Dr. John Cunningham Lilly, M.D. (06-01-1915 until 30-09-2001) is a physician, cyberneticist, mathematician and psychoanalyst specializing in biophysics, neurophysiology, electronics, computer theory, and neuro-anatomy, pioneering dolphin researcher (inventor of the Isolation Tank Method and collaborated with Margaret Howe on humane dolphin interspecies communication experiments in 1964) and has made allusions to contact during the early seventies from interstellar entities he terms the Cosmic Coincidence Control Center.

He also authored a dozen books like:

  • Simulations Of God
  • John Lilly, So Far
  • The mind of the dolphin; a nonhuman intelligence (1967)
  • The Center of the Cyclone : An Autobiography of Inner Space (1973)
  • Programming and Metaprogramming the Human Biocomputer : Theory and Experiments. (1974)
  • The dyadic cyclone : the autobiography of a couple (1976)
  • The Deep Self: Profound Relaxation and the Tank Isolation Technique (1977)
  • Communication Between Man and Dolphin : The Possibilities of Talking With Other Species (1978)
  • The Scientist : A novel Autobiography (1978)
  • Pathways Through to Space: A Personal Record of Transformation in Consciousness
  • The Scientist : A Metaphysical Autobiography (1988)
  • And: Psychedelic Fractal Art Signed by JCL in a Limited Edition of 250.

    Perhaps it's good to note that he loves making funny and weird web pages too. If it's still online, check out http://www.JohnCLilly.com.

    Devoted to a philosophical quest for the nature of reality, John pursued a brilliant academic career among the scientific leaders of the day, mastering one science after another and eventually achieving a perspective that transcends the centuries-old conflict between rationality and mysticism. He has lived in the company of associates and intimates including Nobel physicists Richard Feynman and Robert Milliken, philosophers Buckminster Fuller, Aldous Huxley, and Alan Watts, psychotherapy pioneers R.D. Laing and Fritz Perls, spiritual teachers Oscar Ichazo and Baba Ram Dass, and a host of luminaries, inventors, writers, and Hollywood celebrities.

    In my humble opinion will John C. Lilly be a very important name in our history. His works are not really integrated and widely published yet, but they offer some deep and awesome insights. He is what Win Wenger is to Accelerated Learning and Adult Education.
    Today, John Lilly stands as the twentieth century's foremost scientific pioneer of the inner and outer limits of human experience. He is a relentless adventurer whose Search for Reality has led him repeatedly to risk life and limb, but whose quests have resulted in astonishing insights into what it means to be a human being in an ever more mysterious universe.

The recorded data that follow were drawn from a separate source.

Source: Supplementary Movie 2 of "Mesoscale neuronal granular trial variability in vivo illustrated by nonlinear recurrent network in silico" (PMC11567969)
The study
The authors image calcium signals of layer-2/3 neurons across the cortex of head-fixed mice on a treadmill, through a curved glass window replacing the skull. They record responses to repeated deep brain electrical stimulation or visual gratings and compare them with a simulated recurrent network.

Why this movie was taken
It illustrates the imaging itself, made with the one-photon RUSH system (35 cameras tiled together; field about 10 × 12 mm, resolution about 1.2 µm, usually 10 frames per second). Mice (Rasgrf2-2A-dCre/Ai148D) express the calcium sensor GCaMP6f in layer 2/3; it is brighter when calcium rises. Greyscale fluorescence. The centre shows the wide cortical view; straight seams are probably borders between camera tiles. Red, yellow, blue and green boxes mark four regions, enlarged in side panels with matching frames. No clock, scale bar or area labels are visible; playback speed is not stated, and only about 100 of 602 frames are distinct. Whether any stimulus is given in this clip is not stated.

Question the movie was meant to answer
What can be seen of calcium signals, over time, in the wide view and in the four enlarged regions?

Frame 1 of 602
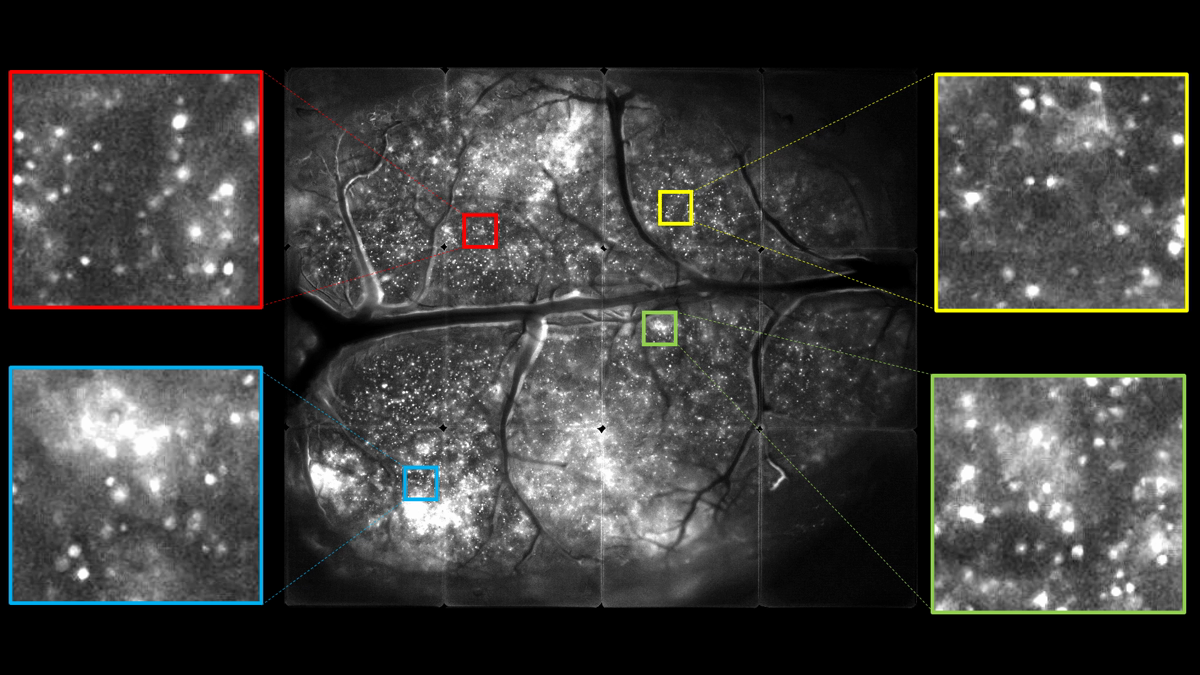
This is the layer-2/3 network across the dorsal cortex of both hemispheres in a living, awake mouse. These neurons, mostly excitatory pyramidal cells, receive input from layer 4 and other cortical areas, and exchange signals locally and over long range. When a neuron fires, calcium enters through voltage-gated channels and GCaMP6f brightens within about a tenth of a second, then fades over a few tenths (half-decay about 0.14 to 0.35 s in other mice, PMC4177405), so it reports bursts better than single spikes. The study asks how this network responds to repeated stimulation; whether any stimulus is given here is unknown.

The superior sagittal sinus runs dark between the hemispheres, with branching veins draining into it, because blood absorbs light and carries no sensor. Its broad forked end is probably the posterior confluence. Thousands of small bright spots fill the tissue between vessels and are probably cell bodies. The enlargements are exchanged within each row: the panel outlined red shows the yellow-box tissue and the reverse, and the panel outlined blue shows the green-box tissue and the reverse. At the red and yellow boxes somata stand apart over dim neuropil. They are denser at the blue box, and at the green box, beside the midline, several merge into a bright haze, probably sensor-filled dendrites and axons plus scattered, out-of-focus light. The brightest patches lie laterally in both hemispheres. One frame cannot separate current activity from uneven sensor expression or resting calcium; only brightness changes over time can.

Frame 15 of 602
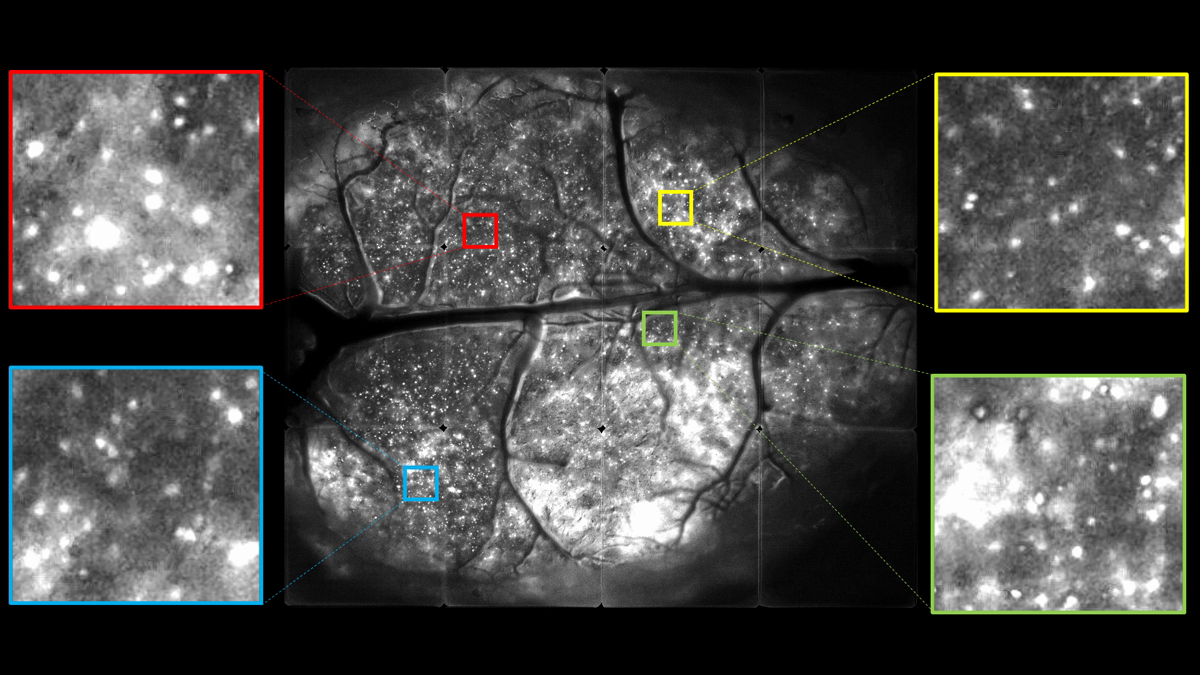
Activity in this network is shifting between cortical areas, so much of the patchy brightness in frame 1 reflected changing calcium rather than fixed sensor expression. The lateral patch in one hemisphere, the posterior-lateral haze lateral to the blue box and the small haze at the green box fade first, by frame 9. Then the hemisphere with the green box lights up across a broad territory between two large bridging veins, probably somatosensory cortex, while a smaller group of neurons brightens around the yellow box in the opposite hemisphere. Because other areas dim as these brighten, a global illumination change is unlikely.

The broad glow probably sums the calcium of many co-active neurons and their neuropil, plus scattered light. Its one-sidedness could reflect input from a limb or whisker movement, but behaviour is not shown.

At cell scale, neuropil and somata at the yellow box brighten together, as its panel (outlined red) shows, and different cells stand out than before, as expected if the box lies inside the newly active anterior group. Haze also thickens over one part of the blue-box tissue while separate cells stay visible beside it, so activation there is local rather than uniform.

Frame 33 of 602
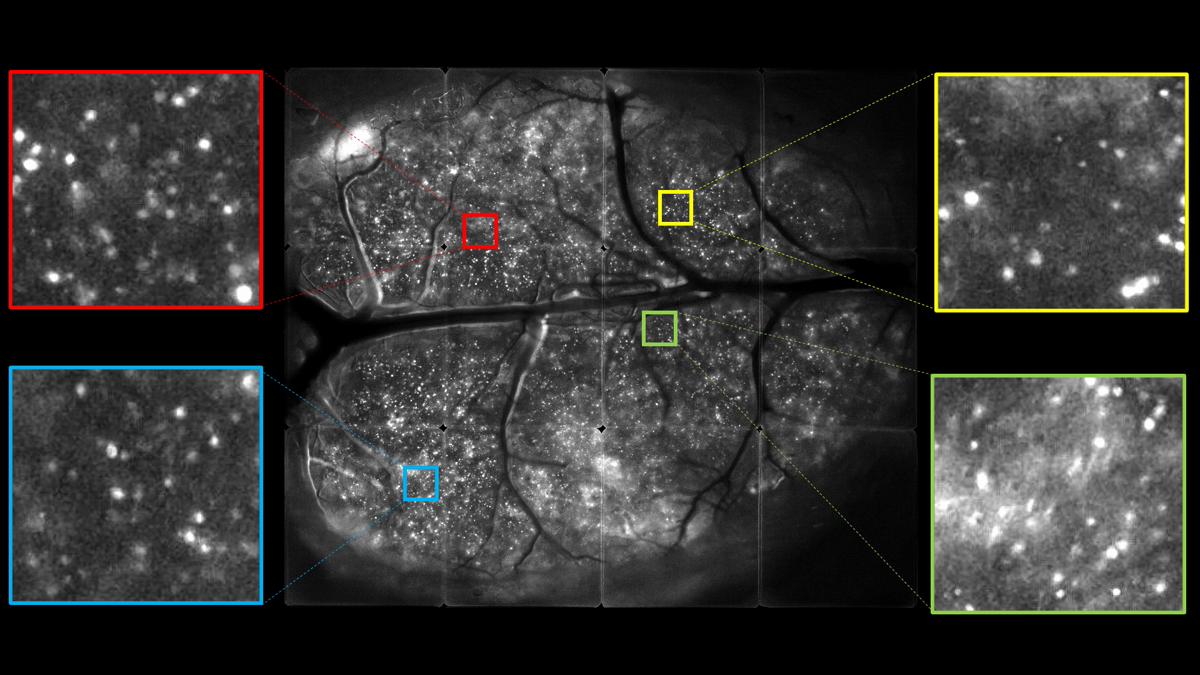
The large one-sided activation subsides unevenly while activity appears elsewhere. The probable somatosensory territory dims at its lateral edge, holds to frame 27, then collapses to a small central patch by frame 33. The group around the yellow box dips, recovers and falls within the same image updates, although it lies in the opposite hemisphere, so the two probably share part of their drive. Haze at the blue box also clears at frame 21 and partly returns at frame 27, and the patch lateral to that box fades by frame 33. By now, a compact, intense patch has appeared at the posterior-lateral edge of the opposite hemisphere, possibly a lateral visual or auditory area. Waning excitation, inhibition or changing input could explain this turnover; GCaMP6f's own decay alone would not produce the rebounds.

Among the yellow-box neurons, several cells light up at frame 21 and stay bright, while the largest spot persists to frame 27, then disappears at frame 33 as a faint central cluster becomes visible. Neighbours thus follow different time courses within one regional episode. That panel's background goes black at frame 21 while its tissue stays moderately bright, so this swing is contrast scaling rather than silent neuropil.

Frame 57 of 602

    By using cognitive psychology's computational model of the mind, defined consciousness as the human iocomputer's self-metaprogrammer. The biocomputer's programming, according to Lilly, is that set of internally consistent instructions which prepare, send, store, process, and select signal information in and out of the biocomputational activity of the brain, most of which can be adjusted through a self-metaprogramming process initiated by the self-metaprogrammer.

    A real must-know-about !   Try some of his quotes for starters (taken from www.QuoteBase.org):

    In the province of the mind, what one believes to be true either is true or becomes true.
    Or in its more compleet form: In the province of connected minds, what the network believes to be true, either is true or becomes true within certain limits to be found experientially and experimentally. These limits are further beliefs to be transcended. In the network's mind there are no limits.

    All laws are simulations of reality.

    Our only security is our ability to change.